Mieux, au moyen de leurs plumes, les femmes savent remettre en question les stéréotypes et autres formes d’impositions de l’ordre établi. Qu’elles soient camerounaises ou étrangères, les auteures ont toujours apporté leur contribution au polissage de la compétence critique, lexicale, voire créatrice des jeunes apprenants camerounais. Qu’il s’agisse de Georges Sand et son roman Le Secrétaire intime, Delphine Zanga Tsogo et ses Vies de femmes, Evelyne Mpoudi Ngollé avec Sous la cendre le feu, les femmes ont su parler à notre jeunesse avec leur sensibilité à elles propres. Malheureusement, au fil des années il se ressent une incompréhensible tendance féminicide dans les manuels scolaires de littérature. Dans les salles de classes, les écrivaines semblent alors condamnées au silence !

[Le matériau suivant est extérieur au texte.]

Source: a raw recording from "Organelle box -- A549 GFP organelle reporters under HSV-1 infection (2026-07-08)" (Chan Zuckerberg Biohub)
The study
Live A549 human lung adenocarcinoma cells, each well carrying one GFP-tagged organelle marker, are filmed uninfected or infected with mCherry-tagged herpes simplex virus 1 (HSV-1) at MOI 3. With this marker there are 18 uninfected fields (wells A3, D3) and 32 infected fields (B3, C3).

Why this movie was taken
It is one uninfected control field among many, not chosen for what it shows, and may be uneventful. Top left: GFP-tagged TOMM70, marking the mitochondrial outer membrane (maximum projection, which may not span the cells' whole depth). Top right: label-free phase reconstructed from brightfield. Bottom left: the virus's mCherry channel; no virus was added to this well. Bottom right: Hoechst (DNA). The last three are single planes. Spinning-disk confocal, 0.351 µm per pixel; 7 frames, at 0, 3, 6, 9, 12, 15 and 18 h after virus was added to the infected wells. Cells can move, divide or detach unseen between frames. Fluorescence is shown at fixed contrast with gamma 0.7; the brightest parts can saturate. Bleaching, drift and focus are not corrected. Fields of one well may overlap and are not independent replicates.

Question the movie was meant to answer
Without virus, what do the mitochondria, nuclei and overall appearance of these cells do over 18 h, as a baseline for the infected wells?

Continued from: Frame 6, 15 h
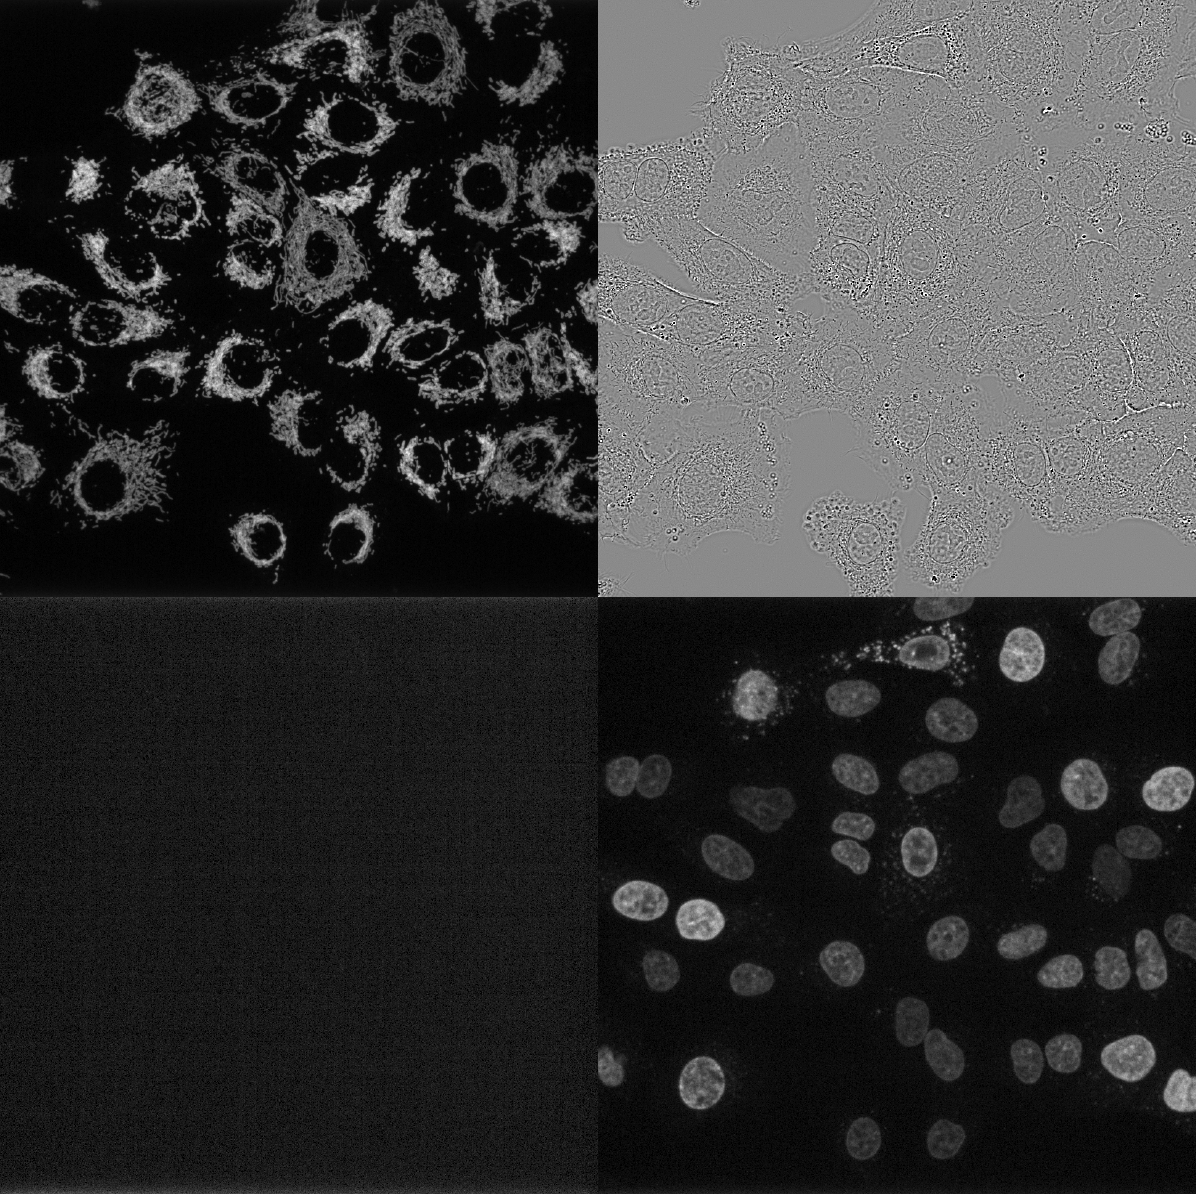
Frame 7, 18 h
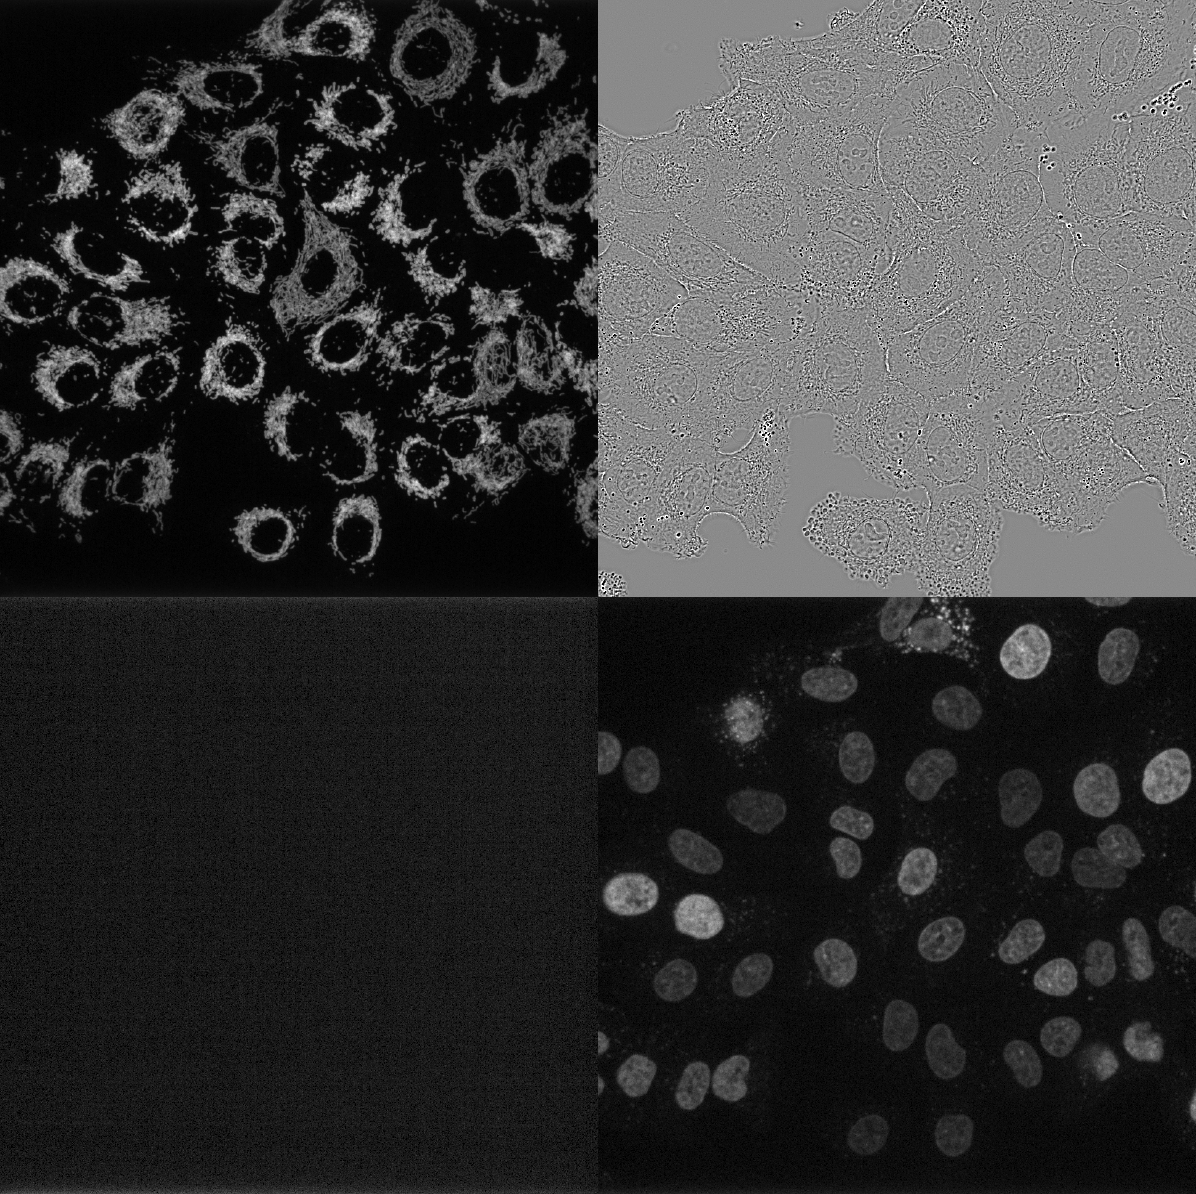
The population keeps growing: two more large cells have apparently completed division between frames, one at the lower left and one at the lower right. Each had a large, bright nucleus of about 260–280 µm² at 15 h, consistent with replicated DNA before mitosis, and now has two smaller nuclei in its place. The lower-left pair carries mitochondria largely on its outer sides, whereas the lower-right pair has tangles of threads over both nuclei, again showing that inheritance layout varies. No cell is clearly in mitosis now.

Some one-sided networks have spread: a cell left of centre has gone from a crescent to a nearly complete ring, while the sisters below it keep their outer crescents. The long-abutting upper-left nuclei have come apart, with a cell border now visible near them, which favours two cells over one binucleate cell. A few cells have shorter, more scattered mitochondria, but their nuclei look intact.

Spreading cells close the gap at the left. Hoechst specks persist around one upper-left nucleus that often lies out of the imaged plane, so its condition is uncertain. mCherry remains at background. The 18 h baseline is therefore proliferation and crowding, with mostly tubular but variable mitochondria and no obvious widespread death.

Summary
These uninfected A549 cells grow, migrate and divide, keeping their TOMM70-marked mitochondria mostly as tubular networks whose layout follows cell shape and, in part, division history. From 0 to 6 h, subconfluent islands reshape, and threads extend along processes, probably on microtubules. The first likely division is inferred at 3 h. At 9 h, mitosis is caught directly: one rounded cell has a metaphase plate and short, dispersed mitochondria, another is in late anaphase, and three others have already become pairs. By 12 h the mitotic cells have decondensed daughter nuclei, two more cells have divided, and three others have rounded; by 15 h those three and a probable prophase cell are pairs. At 18 h two further large nuclei have apparently been replaced by pairs. Visible nuclei rise from roughly 28 to nearly 50, edges included; about 14 divisions, mostly inferred between frames, explain most of this, and cells entering at the edges may add the rest. Many daughters pack mitochondria on their outer sides, but not all do, and one pair of nuclei gained that layout simply by coming together. mCherry stays at background.

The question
This field answers the question clearly in general terms, and partly in detail. Without virus, cells proliferate and crowd together. Interphase nuclei remain intact, mostly oval and sometimes lobed, and mitochondria stay largely tubular, ranging from perinuclear rings to one-sided crescents. The 0 and 18 h frames show the overall change; 9 h shows that rounding, condensed DNA and fragmented mitochondria can be normal mitosis, and 12–15 h show recovery. No widespread death appears. Nuclear Hoechst signal falls to about a third of its starting value here and to just under half in two other uninfected fields, so dimming alone is not a viral sign. In infected wells, lopsided mitochondria, lobed nuclei or a single rounded cell alone should likewise not be scored as viral; one infected field instead showed rising mCherry, no net growth and rim-like Hoechst staining, which is not seen here. Three-hour gaps hide brief events and some lineages, single-plane Hoechst can miss DNA, and one field cannot give baseline rates.

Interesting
1. Nuclear shape and mitochondrial layout may relax together. One left-of-centre cell has a deeply lobed nucleus beside a mitochondrial patch through 12 h. Its mitochondria spread about three-quarters of the way round by 15 h, while the nucleus still looks folded; by 18 h the nucleus is smoother and the ring nearly complete. Mitochondria, or the centrosome gathering them, might indent the nucleus. I am moderately sure of the order but not the cause. Test it with centrosome and lamin markers, frequent imaging and microtubule disruption.

2. Two neighbouring cells at the left keep bright nuclei that enlarge over 18 h, from about 130–150 to 230–250 µm² in the imaged plane, without a visible division. They may be in a long S/G2, arrested or of higher ploidy. Confidence is low, since Hoechst loading also affects brightness. FUCCI reporters, EdU and DNA-content measurement would separate these.

3. One upper cell holds bright perinuclear Hoechst specks throughout, while most neighbours show few. Their signal swings several-fold between frames without a steady rise, which focus could explain. Lysosomal dye trapping is likely, though mitochondrial or cytosolic DNA remains possible. I am confident of the heterogeneity but not its source. Z-stacks, LysoTracker, anti-DNA staining and DNase treatment would test it.

Des statistiques qui parlent
La présentation de la dernière liste des manuels prescrits par l’Etat sonne incontestablement le glas de plusieurs pratiques reconnues comme malsaines à la réalisation des objectifs fixés pour le manuel scolaire. Seulement, si nous nous intéressons aux contenus, voire aux « visages » de notre littérature scolaire, nous constatons amèrement que nous tendons progressivement à une épuration pure et simple de la voix féminine dans notre programme éducatif. En 2016 déjà, dans un article consacré à ce sujet, Blaise Tsouala posait un diagnostic effarant : celui de la « conspiration du silence » à l’égard de la parole des femmes. Sur la base d’une étude statistique de la distribution paritaire des auteurs sélectionnés au programme scolaire de l’enseignement général et technique francophone de 1997/1998 à 2016/2017, il démontrait clairement cet état des choses. En effet, sur les 48 auteurs décomptés au total, seules 7 étaient des femmes, soit un pourcentage de 14,58%, contre 85,41% pour les hommes. Bien loin de toute idée de fifty-fifty revendiquée jusqu’ici.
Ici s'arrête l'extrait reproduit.